* _What you need to do_:
For the data below, please report each line where the word "Supplementary" is found.

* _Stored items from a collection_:
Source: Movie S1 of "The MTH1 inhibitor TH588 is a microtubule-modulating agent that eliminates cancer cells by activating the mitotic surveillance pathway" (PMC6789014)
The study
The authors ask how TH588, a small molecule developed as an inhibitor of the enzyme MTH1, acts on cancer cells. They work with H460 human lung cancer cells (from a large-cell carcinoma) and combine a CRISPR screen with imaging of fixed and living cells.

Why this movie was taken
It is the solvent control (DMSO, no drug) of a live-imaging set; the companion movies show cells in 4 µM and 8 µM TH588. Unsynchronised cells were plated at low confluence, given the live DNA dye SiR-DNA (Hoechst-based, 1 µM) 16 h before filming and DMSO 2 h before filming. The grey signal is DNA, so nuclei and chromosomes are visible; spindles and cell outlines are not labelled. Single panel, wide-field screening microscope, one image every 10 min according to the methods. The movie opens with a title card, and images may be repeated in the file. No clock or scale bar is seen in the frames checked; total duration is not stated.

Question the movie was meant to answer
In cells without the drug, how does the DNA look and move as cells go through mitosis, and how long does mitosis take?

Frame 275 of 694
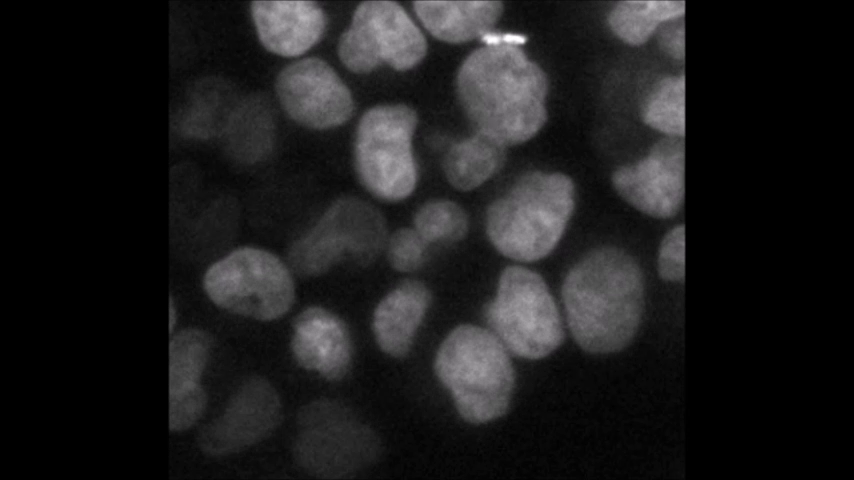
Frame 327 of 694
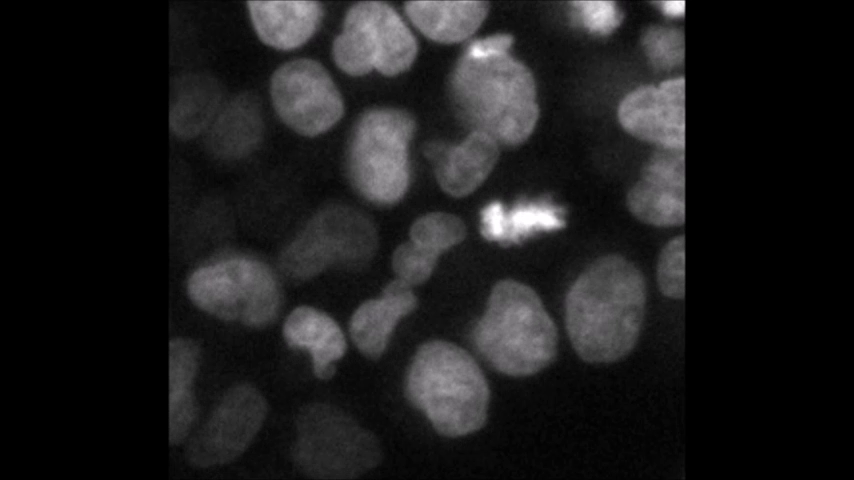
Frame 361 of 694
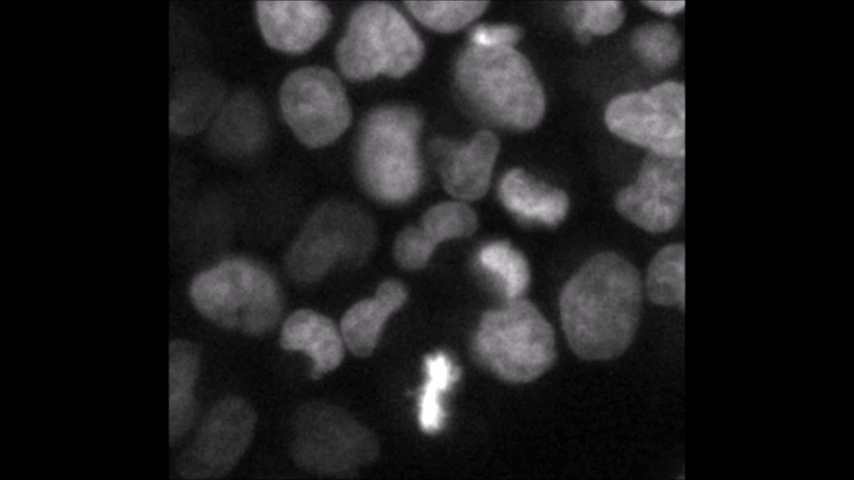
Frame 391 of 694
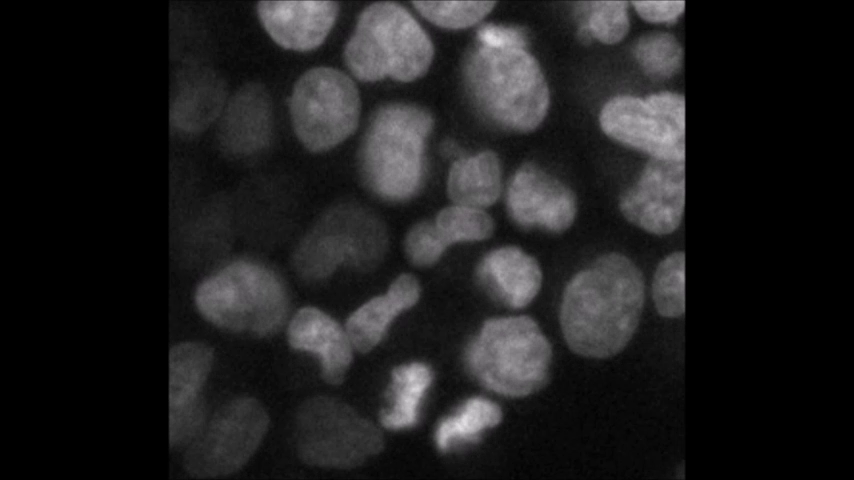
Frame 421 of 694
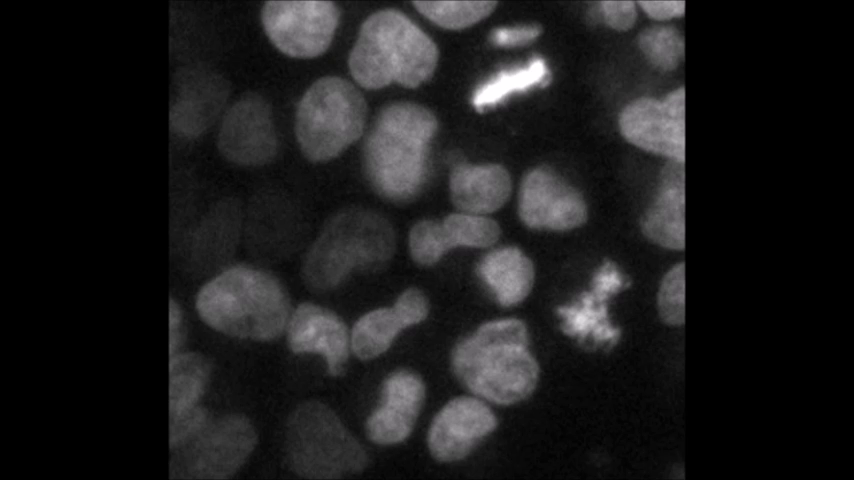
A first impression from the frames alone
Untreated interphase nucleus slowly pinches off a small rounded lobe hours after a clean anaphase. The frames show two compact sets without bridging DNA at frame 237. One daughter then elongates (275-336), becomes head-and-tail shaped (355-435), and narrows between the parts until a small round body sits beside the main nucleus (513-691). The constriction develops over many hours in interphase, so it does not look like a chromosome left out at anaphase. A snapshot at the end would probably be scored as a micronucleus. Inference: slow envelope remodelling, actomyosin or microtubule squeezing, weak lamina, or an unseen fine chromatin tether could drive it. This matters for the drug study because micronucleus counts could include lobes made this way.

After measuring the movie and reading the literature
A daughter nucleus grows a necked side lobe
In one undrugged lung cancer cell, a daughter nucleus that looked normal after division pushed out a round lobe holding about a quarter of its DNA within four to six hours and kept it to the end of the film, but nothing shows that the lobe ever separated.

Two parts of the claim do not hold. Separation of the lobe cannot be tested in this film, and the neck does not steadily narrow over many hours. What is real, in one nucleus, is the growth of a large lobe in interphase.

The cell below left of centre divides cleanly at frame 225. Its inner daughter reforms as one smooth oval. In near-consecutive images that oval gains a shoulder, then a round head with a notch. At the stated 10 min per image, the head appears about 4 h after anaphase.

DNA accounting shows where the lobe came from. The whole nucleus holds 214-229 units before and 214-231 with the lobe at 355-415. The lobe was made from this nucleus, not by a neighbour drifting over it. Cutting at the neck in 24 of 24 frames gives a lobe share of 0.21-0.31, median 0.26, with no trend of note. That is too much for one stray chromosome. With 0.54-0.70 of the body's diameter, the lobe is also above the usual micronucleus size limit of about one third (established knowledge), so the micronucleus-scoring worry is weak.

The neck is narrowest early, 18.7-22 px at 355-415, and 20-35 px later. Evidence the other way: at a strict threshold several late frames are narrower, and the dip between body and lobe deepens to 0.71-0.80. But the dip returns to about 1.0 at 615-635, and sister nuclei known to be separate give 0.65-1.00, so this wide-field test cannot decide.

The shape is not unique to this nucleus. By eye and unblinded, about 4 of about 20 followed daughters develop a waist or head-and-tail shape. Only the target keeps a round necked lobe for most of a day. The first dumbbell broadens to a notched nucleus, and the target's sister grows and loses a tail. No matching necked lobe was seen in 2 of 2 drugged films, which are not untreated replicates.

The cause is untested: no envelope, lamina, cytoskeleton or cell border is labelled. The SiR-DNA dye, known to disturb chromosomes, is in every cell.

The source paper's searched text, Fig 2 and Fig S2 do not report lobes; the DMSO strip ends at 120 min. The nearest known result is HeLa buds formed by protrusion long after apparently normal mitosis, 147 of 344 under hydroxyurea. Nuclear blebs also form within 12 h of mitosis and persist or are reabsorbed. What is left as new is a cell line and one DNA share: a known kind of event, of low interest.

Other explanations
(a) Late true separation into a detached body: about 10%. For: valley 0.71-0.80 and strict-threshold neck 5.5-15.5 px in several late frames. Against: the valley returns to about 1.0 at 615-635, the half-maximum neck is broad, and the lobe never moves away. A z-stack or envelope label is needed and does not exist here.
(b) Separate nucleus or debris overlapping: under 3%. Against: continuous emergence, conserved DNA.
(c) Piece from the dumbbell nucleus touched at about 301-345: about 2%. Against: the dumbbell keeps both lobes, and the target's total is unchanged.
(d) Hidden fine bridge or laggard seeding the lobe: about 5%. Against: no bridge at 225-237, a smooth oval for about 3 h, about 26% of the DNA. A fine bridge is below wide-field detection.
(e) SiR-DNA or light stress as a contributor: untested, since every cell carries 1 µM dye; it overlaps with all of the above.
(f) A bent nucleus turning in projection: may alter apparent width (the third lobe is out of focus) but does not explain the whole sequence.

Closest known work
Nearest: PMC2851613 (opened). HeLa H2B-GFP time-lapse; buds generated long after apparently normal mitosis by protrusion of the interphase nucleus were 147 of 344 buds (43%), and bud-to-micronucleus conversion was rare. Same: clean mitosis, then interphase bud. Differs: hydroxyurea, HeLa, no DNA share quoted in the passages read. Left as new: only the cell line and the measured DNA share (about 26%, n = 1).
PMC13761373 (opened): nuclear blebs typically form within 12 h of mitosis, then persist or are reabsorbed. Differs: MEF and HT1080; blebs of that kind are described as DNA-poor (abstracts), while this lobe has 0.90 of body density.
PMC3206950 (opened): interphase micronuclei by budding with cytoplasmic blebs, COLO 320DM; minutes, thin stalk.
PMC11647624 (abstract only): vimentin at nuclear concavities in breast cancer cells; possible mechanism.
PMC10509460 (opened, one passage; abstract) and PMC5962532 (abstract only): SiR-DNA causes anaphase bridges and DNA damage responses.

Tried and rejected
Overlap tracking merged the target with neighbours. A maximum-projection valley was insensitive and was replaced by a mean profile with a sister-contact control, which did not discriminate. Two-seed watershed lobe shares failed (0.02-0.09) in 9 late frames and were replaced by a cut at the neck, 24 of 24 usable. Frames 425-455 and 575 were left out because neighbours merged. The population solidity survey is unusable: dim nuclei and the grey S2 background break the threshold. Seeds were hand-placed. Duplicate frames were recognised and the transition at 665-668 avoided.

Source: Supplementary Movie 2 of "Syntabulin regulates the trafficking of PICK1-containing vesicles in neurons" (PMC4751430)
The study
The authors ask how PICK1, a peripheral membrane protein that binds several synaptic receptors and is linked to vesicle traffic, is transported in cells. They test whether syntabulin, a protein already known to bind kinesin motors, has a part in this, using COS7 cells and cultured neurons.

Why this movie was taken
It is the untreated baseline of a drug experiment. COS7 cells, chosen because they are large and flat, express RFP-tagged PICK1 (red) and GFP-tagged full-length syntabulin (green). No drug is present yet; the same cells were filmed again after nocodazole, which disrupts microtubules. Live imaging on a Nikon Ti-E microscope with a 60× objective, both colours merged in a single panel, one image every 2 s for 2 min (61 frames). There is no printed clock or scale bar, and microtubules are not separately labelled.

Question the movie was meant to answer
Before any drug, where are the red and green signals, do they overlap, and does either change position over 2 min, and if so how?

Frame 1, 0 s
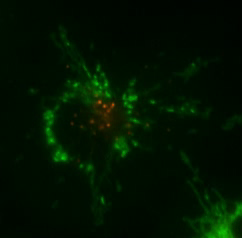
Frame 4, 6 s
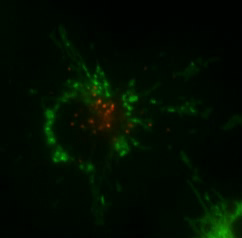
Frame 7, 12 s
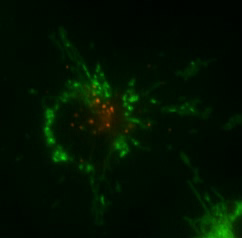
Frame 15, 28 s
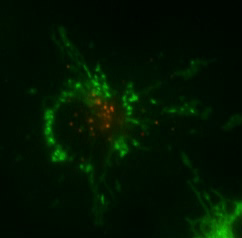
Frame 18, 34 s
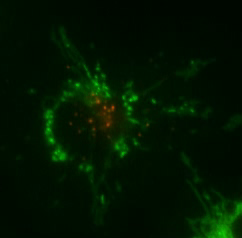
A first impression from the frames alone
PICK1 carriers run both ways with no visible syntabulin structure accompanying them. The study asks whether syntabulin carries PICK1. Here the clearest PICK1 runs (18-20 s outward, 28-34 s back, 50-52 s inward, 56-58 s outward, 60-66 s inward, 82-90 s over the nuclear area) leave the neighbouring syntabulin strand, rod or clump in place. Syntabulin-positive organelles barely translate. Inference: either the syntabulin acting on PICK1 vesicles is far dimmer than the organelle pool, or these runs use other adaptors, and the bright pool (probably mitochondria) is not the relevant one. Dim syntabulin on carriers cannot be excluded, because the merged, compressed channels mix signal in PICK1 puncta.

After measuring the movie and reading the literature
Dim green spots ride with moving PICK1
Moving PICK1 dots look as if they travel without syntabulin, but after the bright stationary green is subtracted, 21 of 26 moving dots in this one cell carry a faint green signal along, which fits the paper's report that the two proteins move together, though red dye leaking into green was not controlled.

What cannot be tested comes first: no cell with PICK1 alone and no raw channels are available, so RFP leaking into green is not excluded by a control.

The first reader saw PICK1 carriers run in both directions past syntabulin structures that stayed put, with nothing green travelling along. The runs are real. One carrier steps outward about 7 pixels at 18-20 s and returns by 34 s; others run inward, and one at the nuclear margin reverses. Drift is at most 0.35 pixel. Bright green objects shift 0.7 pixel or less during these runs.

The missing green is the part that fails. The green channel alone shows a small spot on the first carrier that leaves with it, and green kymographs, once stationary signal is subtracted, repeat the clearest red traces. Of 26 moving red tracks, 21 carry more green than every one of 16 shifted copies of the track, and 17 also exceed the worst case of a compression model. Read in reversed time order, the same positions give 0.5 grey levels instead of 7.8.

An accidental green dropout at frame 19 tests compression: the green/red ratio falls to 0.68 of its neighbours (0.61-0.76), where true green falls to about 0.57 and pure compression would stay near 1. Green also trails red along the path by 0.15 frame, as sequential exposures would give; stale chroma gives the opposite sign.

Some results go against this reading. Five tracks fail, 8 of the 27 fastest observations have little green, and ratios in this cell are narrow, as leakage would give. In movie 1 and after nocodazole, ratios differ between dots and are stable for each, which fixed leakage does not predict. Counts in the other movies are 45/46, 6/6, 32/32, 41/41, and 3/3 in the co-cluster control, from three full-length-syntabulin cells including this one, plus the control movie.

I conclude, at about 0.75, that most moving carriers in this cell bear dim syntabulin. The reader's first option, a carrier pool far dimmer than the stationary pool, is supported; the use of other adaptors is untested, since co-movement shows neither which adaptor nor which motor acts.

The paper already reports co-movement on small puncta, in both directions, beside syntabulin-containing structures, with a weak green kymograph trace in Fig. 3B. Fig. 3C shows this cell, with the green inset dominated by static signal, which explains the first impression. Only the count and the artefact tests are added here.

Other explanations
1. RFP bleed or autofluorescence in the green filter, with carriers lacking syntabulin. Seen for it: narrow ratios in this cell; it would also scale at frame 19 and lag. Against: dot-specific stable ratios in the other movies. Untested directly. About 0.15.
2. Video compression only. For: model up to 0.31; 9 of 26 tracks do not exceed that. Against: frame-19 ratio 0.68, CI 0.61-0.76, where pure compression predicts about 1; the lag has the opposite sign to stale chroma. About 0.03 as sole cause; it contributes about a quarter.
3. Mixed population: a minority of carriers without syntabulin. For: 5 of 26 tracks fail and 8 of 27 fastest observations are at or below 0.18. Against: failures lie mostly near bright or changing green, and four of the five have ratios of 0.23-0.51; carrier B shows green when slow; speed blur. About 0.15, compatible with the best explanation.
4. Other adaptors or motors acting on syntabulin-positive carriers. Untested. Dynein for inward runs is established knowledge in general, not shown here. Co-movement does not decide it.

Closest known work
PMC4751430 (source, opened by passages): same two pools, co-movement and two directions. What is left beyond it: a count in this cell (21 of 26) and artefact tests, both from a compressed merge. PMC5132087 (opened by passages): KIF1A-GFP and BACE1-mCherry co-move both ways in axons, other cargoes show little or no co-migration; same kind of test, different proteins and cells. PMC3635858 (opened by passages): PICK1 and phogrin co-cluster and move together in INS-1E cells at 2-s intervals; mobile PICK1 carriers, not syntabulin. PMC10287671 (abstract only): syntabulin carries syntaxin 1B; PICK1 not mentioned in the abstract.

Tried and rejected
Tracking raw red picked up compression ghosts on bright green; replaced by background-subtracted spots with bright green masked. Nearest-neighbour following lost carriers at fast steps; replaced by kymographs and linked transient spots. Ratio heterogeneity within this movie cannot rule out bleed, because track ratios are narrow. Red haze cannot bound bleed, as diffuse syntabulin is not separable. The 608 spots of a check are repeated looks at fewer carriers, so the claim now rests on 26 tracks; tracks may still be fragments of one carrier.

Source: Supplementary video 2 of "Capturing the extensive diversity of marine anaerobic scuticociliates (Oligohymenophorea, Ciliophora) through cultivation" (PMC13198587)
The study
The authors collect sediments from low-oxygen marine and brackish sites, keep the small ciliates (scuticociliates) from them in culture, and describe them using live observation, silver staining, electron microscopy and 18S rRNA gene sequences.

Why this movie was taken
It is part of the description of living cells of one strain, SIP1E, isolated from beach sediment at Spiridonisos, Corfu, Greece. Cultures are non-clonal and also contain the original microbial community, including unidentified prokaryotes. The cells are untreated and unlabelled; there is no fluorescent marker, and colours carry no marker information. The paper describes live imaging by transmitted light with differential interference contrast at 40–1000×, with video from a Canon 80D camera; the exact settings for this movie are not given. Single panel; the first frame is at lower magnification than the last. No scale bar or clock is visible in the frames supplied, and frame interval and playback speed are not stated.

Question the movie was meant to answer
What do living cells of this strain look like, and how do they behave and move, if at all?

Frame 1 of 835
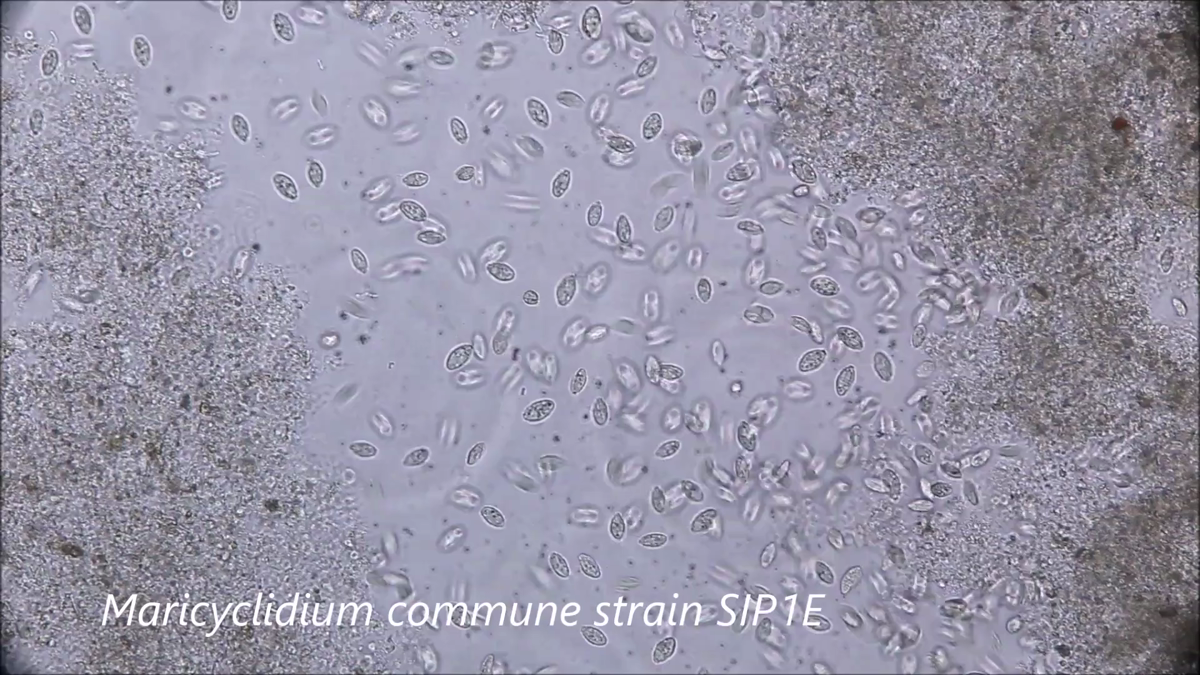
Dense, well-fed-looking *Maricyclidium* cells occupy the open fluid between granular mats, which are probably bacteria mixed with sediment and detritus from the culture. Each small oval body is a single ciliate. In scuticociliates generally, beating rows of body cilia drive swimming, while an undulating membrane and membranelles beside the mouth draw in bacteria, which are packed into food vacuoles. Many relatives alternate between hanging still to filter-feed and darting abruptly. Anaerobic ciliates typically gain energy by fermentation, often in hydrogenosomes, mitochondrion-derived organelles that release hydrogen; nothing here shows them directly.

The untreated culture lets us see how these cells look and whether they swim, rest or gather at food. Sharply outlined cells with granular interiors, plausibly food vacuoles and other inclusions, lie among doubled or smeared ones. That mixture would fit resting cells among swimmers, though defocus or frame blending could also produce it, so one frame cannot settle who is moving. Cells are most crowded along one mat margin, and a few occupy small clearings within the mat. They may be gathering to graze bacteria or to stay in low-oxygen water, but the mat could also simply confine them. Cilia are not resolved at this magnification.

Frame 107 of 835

* _Result below_:
Source: Supplementary Movie 2 of "Syntabulin regulates the trafficking of PICK1-containing vesicles in neurons" (PMC4751430)
Source: Supplementary video 2 of "Capturing the extensive diversity of marine anaerobic scuticociliates (Oligohymenophorea, Ciliophora) through cultivation" (PMC13198587)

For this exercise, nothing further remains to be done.